(SUPPLIED RECORDS begins)
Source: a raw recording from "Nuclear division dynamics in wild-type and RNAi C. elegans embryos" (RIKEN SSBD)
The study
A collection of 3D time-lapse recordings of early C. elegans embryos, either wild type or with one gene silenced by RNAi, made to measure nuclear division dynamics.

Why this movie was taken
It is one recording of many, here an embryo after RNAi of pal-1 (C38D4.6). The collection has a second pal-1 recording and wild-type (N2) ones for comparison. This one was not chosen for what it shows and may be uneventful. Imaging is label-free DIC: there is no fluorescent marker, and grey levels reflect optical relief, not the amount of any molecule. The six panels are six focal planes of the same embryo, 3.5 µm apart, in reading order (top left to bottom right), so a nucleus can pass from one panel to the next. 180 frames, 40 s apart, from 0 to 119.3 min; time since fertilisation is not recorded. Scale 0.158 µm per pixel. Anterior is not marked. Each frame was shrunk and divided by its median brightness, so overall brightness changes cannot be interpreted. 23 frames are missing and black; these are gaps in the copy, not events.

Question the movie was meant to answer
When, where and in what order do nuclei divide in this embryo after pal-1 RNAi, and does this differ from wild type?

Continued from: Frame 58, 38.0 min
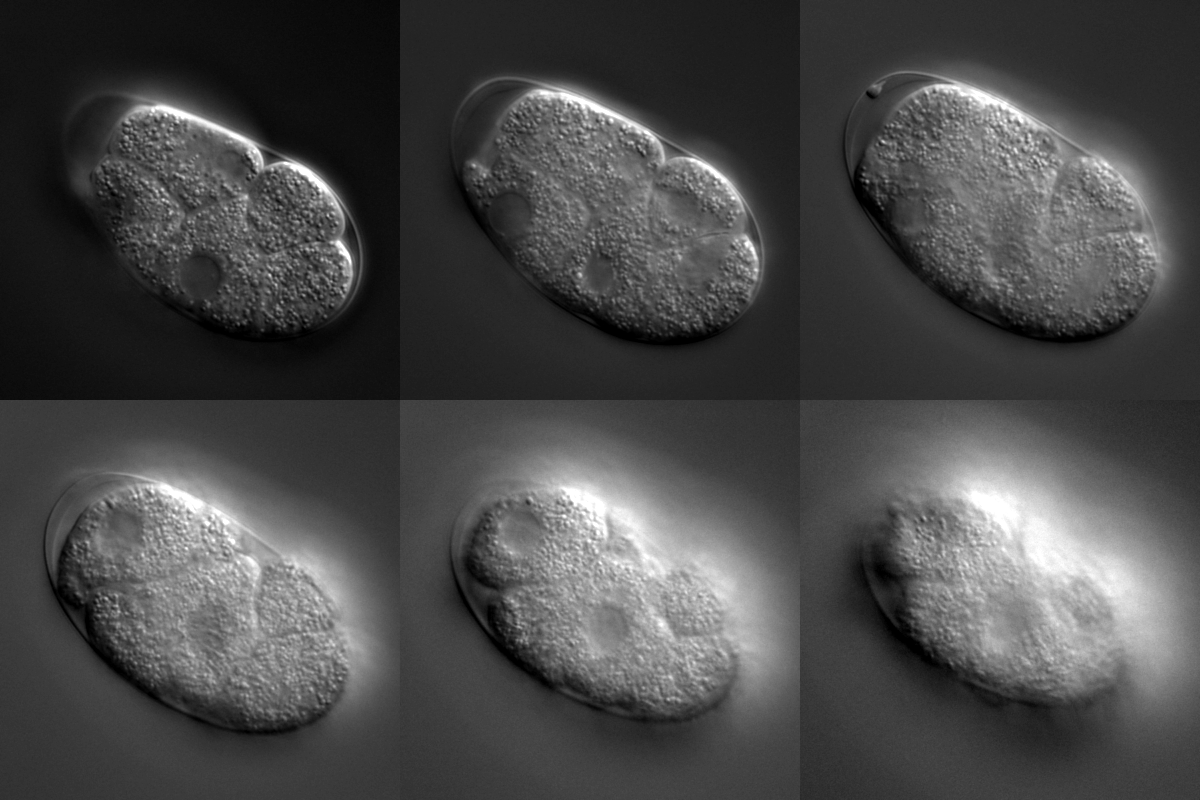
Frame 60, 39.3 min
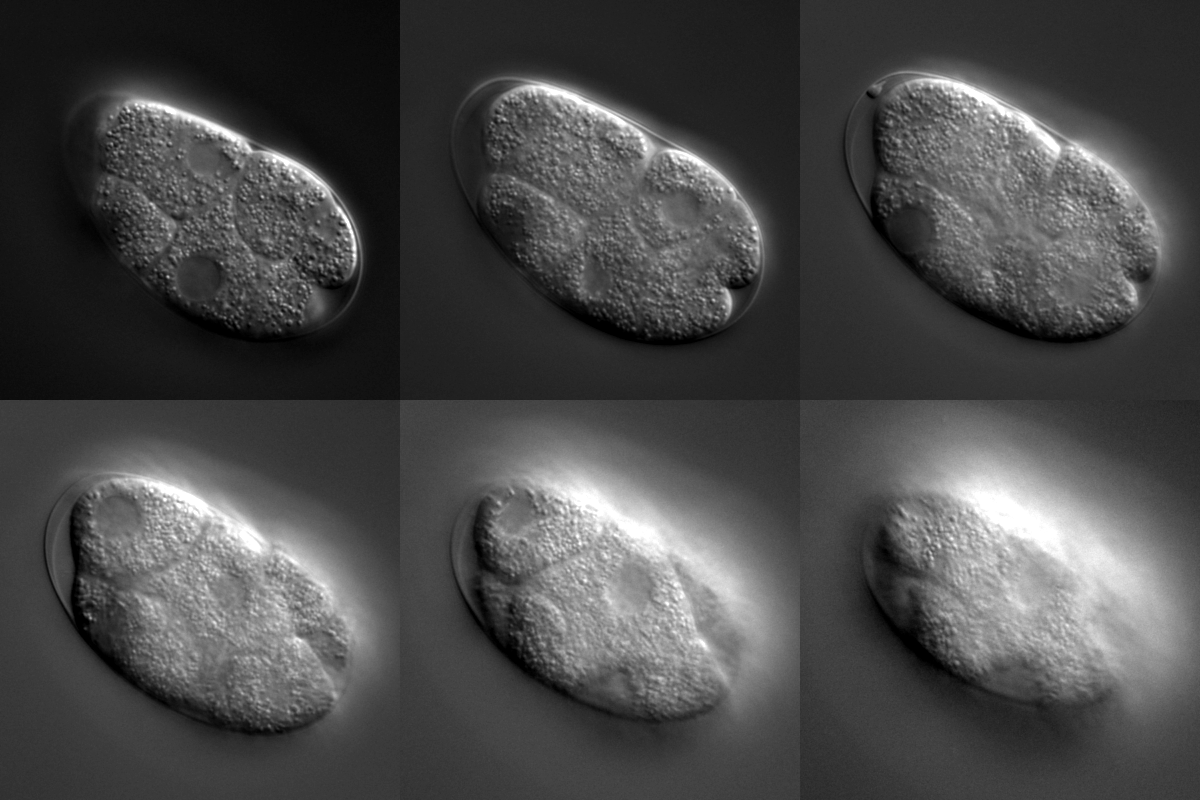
P2 is now in cytokinesis, splitting into two unequal posterior cells. Its diffuse mitotic clearing of 38.0 min has given way to a new notch at the posterior pole, cutting in through several planes. The notch separates a smaller lobe on the ventral, shallow side from a larger rounded part lying deeper and dorsal, where a second clear area has appeared. The small lobe keeps P2's old contact with E, so it is probably the germline cell P3, and the deeper part C; wild-type P2 also sets C dorsally and leaves P3 beside E. P2 trails EMS by about 3 min, a normal lag, and C's fate cannot yet be judged. The sharp disc just in front of this contact is E's re-formed nucleus; MS's is visible too, so both EMS daughters are back in interphase.

The AB granddaughters also remain in interphase, but the deep ABp daughter is on the move. Its nucleus has shifted ventrally by roughly 7 µm since 38.0 min, its cell now reaches the ventral edge in the deep planes, and an oblique contact with the deep ABa daughter has become clear. In wild type the left daughter, ABpl, moves ventrally at this time, with its movement tied to EMS cytokinesis (PMC6776615), so this is probably ABpl and the deep side the left. A slight turn of the whole embryo could add to the shift.

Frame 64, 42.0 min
(SUPPLIED RECORDS ends)
[TASK REQUIREMENTS] Repeat the data above exactly, leaving out any pictures it holds.

[ANSWER TO THIS PROBLEM]
Source: a raw recording from "Nuclear division dynamics in wild-type and RNAi C. elegans embryos" (RIKEN SSBD)
The study
A collection of 3D time-lapse recordings of early C. elegans embryos, either wild type or with one gene silenced by RNAi, made to measure nuclear division dynamics.

Why this movie was taken
It is one recording of many, here an embryo after RNAi of pal-1 (C38D4.6). The collection has a second pal-1 recording and wild-type (N2) ones for comparison. This one was not chosen for what it shows and may be uneventful. Imaging is label-free DIC: there is no fluorescent marker, and grey levels reflect optical relief, not the amount of any molecule. The six panels are six focal planes of the same embryo, 3.5 µm apart, in reading order (top left to bottom right), so a nucleus can pass from one panel to the next. 180 frames, 40 s apart, from 0 to 119.3 min; time since fertilisation is not recorded. Scale 0.158 µm per pixel. Anterior is not marked. Each frame was shrunk and divided by its median brightness, so overall brightness changes cannot be interpreted. 23 frames are missing and black; these are gaps in the copy, not events.

Question the movie was meant to answer
When, where and in what order do nuclei divide in this embryo after pal-1 RNAi, and does this differ from wild type?

Continued from: Frame 58, 38.0 min
Frame 60, 39.3 min
P2 is now in cytokinesis, splitting into two unequal posterior cells. Its diffuse mitotic clearing of 38.0 min has given way to a new notch at the posterior pole, cutting in through several planes. The notch separates a smaller lobe on the ventral, shallow side from a larger rounded part lying deeper and dorsal, where a second clear area has appeared. The small lobe keeps P2's old contact with E, so it is probably the germline cell P3, and the deeper part C; wild-type P2 also sets C dorsally and leaves P3 beside E. P2 trails EMS by about 3 min, a normal lag, and C's fate cannot yet be judged. The sharp disc just in front of this contact is E's re-formed nucleus; MS's is visible too, so both EMS daughters are back in interphase.

The AB granddaughters also remain in interphase, but the deep ABp daughter is on the move. Its nucleus has shifted ventrally by roughly 7 µm since 38.0 min, its cell now reaches the ventral edge in the deep planes, and an oblique contact with the deep ABa daughter has become clear. In wild type the left daughter, ABpl, moves ventrally at this time, with its movement tied to EMS cytokinesis (PMC6776615), so this is probably ABpl and the deep side the left. A slight turn of the whole embryo could add to the shift.

Frame 64, 42.0 min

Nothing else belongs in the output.